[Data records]

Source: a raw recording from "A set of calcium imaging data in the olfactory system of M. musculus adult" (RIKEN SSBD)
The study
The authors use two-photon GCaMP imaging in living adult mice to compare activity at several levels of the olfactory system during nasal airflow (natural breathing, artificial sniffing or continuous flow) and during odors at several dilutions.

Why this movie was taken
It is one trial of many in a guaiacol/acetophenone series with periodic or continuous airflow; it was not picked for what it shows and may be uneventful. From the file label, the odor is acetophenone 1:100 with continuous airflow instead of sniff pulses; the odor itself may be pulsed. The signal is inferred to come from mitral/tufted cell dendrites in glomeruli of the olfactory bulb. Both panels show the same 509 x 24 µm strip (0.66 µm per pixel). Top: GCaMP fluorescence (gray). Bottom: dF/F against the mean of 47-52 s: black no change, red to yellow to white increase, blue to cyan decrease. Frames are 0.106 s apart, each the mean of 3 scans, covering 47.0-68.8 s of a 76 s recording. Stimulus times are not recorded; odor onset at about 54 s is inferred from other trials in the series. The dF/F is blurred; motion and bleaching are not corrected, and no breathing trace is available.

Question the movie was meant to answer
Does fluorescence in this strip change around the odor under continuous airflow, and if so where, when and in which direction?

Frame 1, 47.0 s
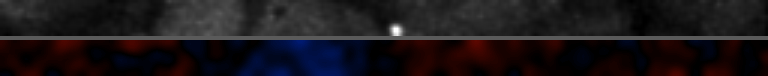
The strip crosses a row of olfactory bulb glomeruli, where the axons of sensory neurons sharing one odorant receptor converge on the apical dendrites of mitral and tufted cells. Odorant binding in the nose makes those axons release glutamate; the dendrites depolarise, calcium enters, and GCaMP brightens. Periglomerular and short-axon cells inhibit the same circuit, so a glomerulus can also fall below its resting level. Sensory neurons also respond to airflow itself in other work, and inhalation normally packages their input into bursts. Continuous flow should remove that air rhythm, although the odor itself may be pulsed, so this trial asks what acetophenone evokes without sniff pulses.

Two neighbouring patches of brighter neuropil, roughly 60 and 85 µm across and separated by a darker gap, are probably individual glomeruli; the median effective diameter in adult mice is about 78 µm [PMC12686850]. The compact, very bright spot beside the second could be a strongly labelled cell body or an autofluorescent deposit.

The bulb is presumably in its pre-odor state, about 7 s before the inferred onset. The second glomerulus sits about 10% below its own 47–52 s average while tissue to either side is near or slightly above. That local dip could be ongoing activity at a low point, although one frame cannot separate this from noise, slight movement or focus drift.

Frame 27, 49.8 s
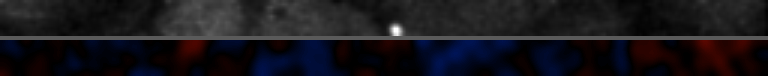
The two glomeruli are fluctuating around their resting level before the inferred odor onset, with no lasting change. Within about 0.4 s the second glomerulus goes from its dip to above average and the first brightens with it. The rise stops near the glomerular borders, while the tissue beyond the bright spot stays near or below average. By 48.0–48.4 s the first glomerulus has fallen below its mean. The second rises weakly again near 49.3 s and is slightly low by 49.8 s.

A brief shared rise is probably a small burst of mitral/tufted dendritic calcium, driven by spontaneous receptor-neuron input or residual breathing and airflow. The later mismatch suggests partly independent input or local inhibition, but those swings are close to the flicker elsewhere. The bright spot stays in place, which argues against sideways motion, though focus shifts remain possible. Without a breathing trace, no respiratory rhythm can be assigned. Any odor response must outlast or exceed these fluctuations.

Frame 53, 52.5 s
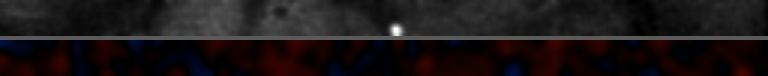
The first glomerulus is probably still bursting spontaneously before the inferred odor onset. Its neuropil drops to about 20% below its mean across its full width at 50.7–50.8 s, rises above it from 51.0 to 51.4 s, is low again at 51.9–52.1 s, bursts briefly to about 30% above at 52.3 s, the largest excursion so far, and is back at baseline by 52.5 s. The swings stop at its borders, as expected if one receptor's axons drive a shared mitral/tufted dendritic tuft. The dips need not be inhibition: a mean that includes bursts lies above the quiet level between them.

The tissue beyond the bright spot swings weakly the opposite way, up at 50.7 s and down at 51.1 s, while the second glomerulus follows its own course. That argues against a uniform focus or laser change, though uneven motion remains possible. Earlier I treated this tissue as surround; its faint, bounded patches probably include one or more dimmer glomeruli. The bursts come irregularly, with no steady rhythm, and nothing sustained has begun.

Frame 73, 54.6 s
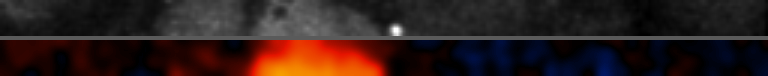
The second glomerulus has begun a strong response, probably to acetophenone arriving in the nose. Its dendritic calcium hovers around baseline and dips slightly at 53.9 s. It is barely above baseline at 54.3 s, then climbs steeply by 54.6 s, far beyond any earlier fluctuation. The rise fills the neuropil almost to its curved edge, about 85 µm across. That suggests synchronous glutamate release from one receptor's axons onto many mitral/tufted tufts, with dendritic excitation spreading it further.

The first glomerulus, just across the dark gap, shows only weak, patchy increases. Its receptor is probably less sensitive to this odor, or its response is slower or suppressed. The bright spot stays put, so movement is an unlikely cause. The tissue beyond it is weakly low, but was already so by 53.2 s, so this is not evidence of lateral inhibition triggered by the response.

The timing fits the inferred 54 s onset; without a stimulus record, a large spontaneous or breath-driven burst remains possible until its duration is seen.

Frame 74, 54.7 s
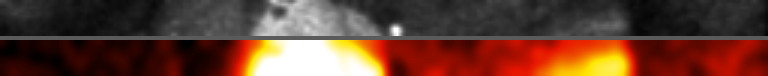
Acetophenone has probably now recruited a second odor channel. The dim patch beyond the bright spot goes from slightly below baseline to a strong calcium rise within about 0.1 s. This supports the earlier guess that it is a third glomerulus, since its neuropil brightens in the raw signal too and the rise stops sharply at its far border. It follows the second glomerulus by roughly one frame. A less sensitive receptor or later odor arrival at its sensory neurons could explain that lag, as could slower buildup of mitral/tufted dendritic excitation.

The second glomerulus is still climbing and now saturates the dF/F scale, so its peak cannot be read there. The first stays near baseline, which makes this a selective response rather than a general brightening. Tissue around the third glomerulus also rises weakly, including beyond its border, from out-of-focus fluorescence or diffuse dendritic activity. Its earlier low signal has gone, so no lasting surround inhibition is visible.

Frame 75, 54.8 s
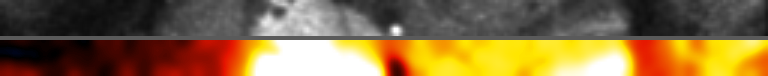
Acetophenone is probably now recruiting much of this side of the strip. Within about 0.1 s, dendritic calcium rises strongly between the bright spot and the third glomerulus, and again in neuropil past that glomerulus's far border. The third glomerulus itself reaches the top of the dF/F scale. Raw fluorescence rises in these areas too, and the darker gap beyond the third glomerulus rises less, so I was probably wrong to suggest that the weak rise there was mainly out-of-focus light. The new areas may be further glomeruli, whose receptors reach threshold as odor builds up in the nose; dendrites or short-axon cells could also spread excitation between glomeruli.

The first glomerulus still shows only a weak rise, strongest beside the second, where blur could contribute. This one-sided pattern argues against a global laser or gain change. The bright spot has little relative change, consistent with a deposit or an unresponsive cell. The second glomerulus remains saturated, hiding its peak, and no inhibition is visible.

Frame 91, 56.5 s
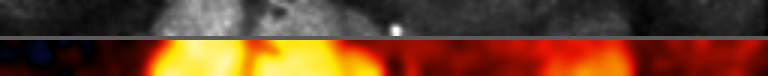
The first glomerulus has now joined the response late: its dendritic calcium jumps across its full width between 54.8 and 55.1 s and stays raised, reaching half of its first peak about 0.3 s after the second did. Slower receptor-neuron recruitment, slower dendritic excitation or early inhibition could each delay it. The second glomerulus stays strongly active, but each successive peak is lower, at 55.4, 56.0 and just after 56.5 s. Nearly two seconds of elevated calcium make a brief spontaneous burst unlikely.

The response is also rhythmic, with a period of about 0.6 s. The tissue beyond the bright spot falls at 55.3, 55.9 and 56.5 s and rebounds at 55.6 and 56.2 s, the third glomerulus swinging with it from a higher level. The second peaks just before them, and the first dips as they peak. No such rhythm preceded the response, and a repeat trial shows the same one at the same delay after odor onset, so the odor is probably delivered in pulses through the continuous air; free breathing would not keep step with the stimulus. Mitral and tufted cells can follow odor pulses at 2 Hz and far faster [PMC9145232]. Abrupt steps in timing at glomerular borders argue against motion as the cause.

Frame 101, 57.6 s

> EXERCISE INSTRUCTIONS
A faithful, complete copy of the entries is required, without the pictures.

> TASK OUTPUT
Source: a raw recording from "A set of calcium imaging data in the olfactory system of M. musculus adult" (RIKEN SSBD)
The study
The authors use two-photon GCaMP imaging in living adult mice to compare activity at several levels of the olfactory system during nasal airflow (natural breathing, artificial sniffing or continuous flow) and during odors at several dilutions.

Why this movie was taken
It is one trial of many in a guaiacol/acetophenone series with periodic or continuous airflow; it was not picked for what it shows and may be uneventful. From the file label, the odor is acetophenone 1:100 with continuous airflow instead of sniff pulses; the odor itself may be pulsed. The signal is inferred to come from mitral/tufted cell dendrites in glomeruli of the olfactory bulb. Both panels show the same 509 x 24 µm strip (0.66 µm per pixel). Top: GCaMP fluorescence (gray). Bottom: dF/F against the mean of 47-52 s: black no change, red to yellow to white increase, blue to cyan decrease. Frames are 0.106 s apart, each the mean of 3 scans, covering 47.0-68.8 s of a 76 s recording. Stimulus times are not recorded; odor onset at about 54 s is inferred from other trials in the series. The dF/F is blurred; motion and bleaching are not corrected, and no breathing trace is available.

Question the movie was meant to answer
Does fluorescence in this strip change around the odor under continuous airflow, and if so where, when and in which direction?

Frame 1, 47.0 s
The strip crosses a row of olfactory bulb glomeruli, where the axons of sensory neurons sharing one odorant receptor converge on the apical dendrites of mitral and tufted cells. Odorant binding in the nose makes those axons release glutamate; the dendrites depolarise, calcium enters, and GCaMP brightens. Periglomerular and short-axon cells inhibit the same circuit, so a glomerulus can also fall below its resting level. Sensory neurons also respond to airflow itself in other work, and inhalation normally packages their input into bursts. Continuous flow should remove that air rhythm, although the odor itself may be pulsed, so this trial asks what acetophenone evokes without sniff pulses.

Two neighbouring patches of brighter neuropil, roughly 60 and 85 µm across and separated by a darker gap, are probably individual glomeruli; the median effective diameter in adult mice is about 78 µm [PMC12686850]. The compact, very bright spot beside the second could be a strongly labelled cell body or an autofluorescent deposit.

The bulb is presumably in its pre-odor state, about 7 s before the inferred onset. The second glomerulus sits about 10% below its own 47–52 s average while tissue to either side is near or slightly above. That local dip could be ongoing activity at a low point, although one frame cannot separate this from noise, slight movement or focus drift.

Frame 27, 49.8 s
The two glomeruli are fluctuating around their resting level before the inferred odor onset, with no lasting change. Within about 0.4 s the second glomerulus goes from its dip to above average and the first brightens with it. The rise stops near the glomerular borders, while the tissue beyond the bright spot stays near or below average. By 48.0–48.4 s the first glomerulus has fallen below its mean. The second rises weakly again near 49.3 s and is slightly low by 49.8 s.

A brief shared rise is probably a small burst of mitral/tufted dendritic calcium, driven by spontaneous receptor-neuron input or residual breathing and airflow. The later mismatch suggests partly independent input or local inhibition, but those swings are close to the flicker elsewhere. The bright spot stays in place, which argues against sideways motion, though focus shifts remain possible. Without a breathing trace, no respiratory rhythm can be assigned. Any odor response must outlast or exceed these fluctuations.

Frame 53, 52.5 s
The first glomerulus is probably still bursting spontaneously before the inferred odor onset. Its neuropil drops to about 20% below its mean across its full width at 50.7–50.8 s, rises above it from 51.0 to 51.4 s, is low again at 51.9–52.1 s, bursts briefly to about 30% above at 52.3 s, the largest excursion so far, and is back at baseline by 52.5 s. The swings stop at its borders, as expected if one receptor's axons drive a shared mitral/tufted dendritic tuft. The dips need not be inhibition: a mean that includes bursts lies above the quiet level between them.

The tissue beyond the bright spot swings weakly the opposite way, up at 50.7 s and down at 51.1 s, while the second glomerulus follows its own course. That argues against a uniform focus or laser change, though uneven motion remains possible. Earlier I treated this tissue as surround; its faint, bounded patches probably include one or more dimmer glomeruli. The bursts come irregularly, with no steady rhythm, and nothing sustained has begun.

Frame 73, 54.6 s
The second glomerulus has begun a strong response, probably to acetophenone arriving in the nose. Its dendritic calcium hovers around baseline and dips slightly at 53.9 s. It is barely above baseline at 54.3 s, then climbs steeply by 54.6 s, far beyond any earlier fluctuation. The rise fills the neuropil almost to its curved edge, about 85 µm across. That suggests synchronous glutamate release from one receptor's axons onto many mitral/tufted tufts, with dendritic excitation spreading it further.

The first glomerulus, just across the dark gap, shows only weak, patchy increases. Its receptor is probably less sensitive to this odor, or its response is slower or suppressed. The bright spot stays put, so movement is an unlikely cause. The tissue beyond it is weakly low, but was already so by 53.2 s, so this is not evidence of lateral inhibition triggered by the response.

The timing fits the inferred 54 s onset; without a stimulus record, a large spontaneous or breath-driven burst remains possible until its duration is seen.

Frame 74, 54.7 s
Acetophenone has probably now recruited a second odor channel. The dim patch beyond the bright spot goes from slightly below baseline to a strong calcium rise within about 0.1 s. This supports the earlier guess that it is a third glomerulus, since its neuropil brightens in the raw signal too and the rise stops sharply at its far border. It follows the second glomerulus by roughly one frame. A less sensitive receptor or later odor arrival at its sensory neurons could explain that lag, as could slower buildup of mitral/tufted dendritic excitation.

The second glomerulus is still climbing and now saturates the dF/F scale, so its peak cannot be read there. The first stays near baseline, which makes this a selective response rather than a general brightening. Tissue around the third glomerulus also rises weakly, including beyond its border, from out-of-focus fluorescence or diffuse dendritic activity. Its earlier low signal has gone, so no lasting surround inhibition is visible.

Frame 75, 54.8 s
Acetophenone is probably now recruiting much of this side of the strip. Within about 0.1 s, dendritic calcium rises strongly between the bright spot and the third glomerulus, and again in neuropil past that glomerulus's far border. The third glomerulus itself reaches the top of the dF/F scale. Raw fluorescence rises in these areas too, and the darker gap beyond the third glomerulus rises less, so I was probably wrong to suggest that the weak rise there was mainly out-of-focus light. The new areas may be further glomeruli, whose receptors reach threshold as odor builds up in the nose; dendrites or short-axon cells could also spread excitation between glomeruli.

The first glomerulus still shows only a weak rise, strongest beside the second, where blur could contribute. This one-sided pattern argues against a global laser or gain change. The bright spot has little relative change, consistent with a deposit or an unresponsive cell. The second glomerulus remains saturated, hiding its peak, and no inhibition is visible.

Frame 91, 56.5 s
The first glomerulus has now joined the response late: its dendritic calcium jumps across its full width between 54.8 and 55.1 s and stays raised, reaching half of its first peak about 0.3 s after the second did. Slower receptor-neuron recruitment, slower dendritic excitation or early inhibition could each delay it. The second glomerulus stays strongly active, but each successive peak is lower, at 55.4, 56.0 and just after 56.5 s. Nearly two seconds of elevated calcium make a brief spontaneous burst unlikely.

The response is also rhythmic, with a period of about 0.6 s. The tissue beyond the bright spot falls at 55.3, 55.9 and 56.5 s and rebounds at 55.6 and 56.2 s, the third glomerulus swinging with it from a higher level. The second peaks just before them, and the first dips as they peak. No such rhythm preceded the response, and a repeat trial shows the same one at the same delay after odor onset, so the odor is probably delivered in pulses through the continuous air; free breathing would not keep step with the stimulus. Mitral and tufted cells can follow odor pulses at 2 Hz and far faster [PMC9145232]. Abrupt steps in timing at glomerular borders argue against motion as the cause.

Frame 101, 57.6 s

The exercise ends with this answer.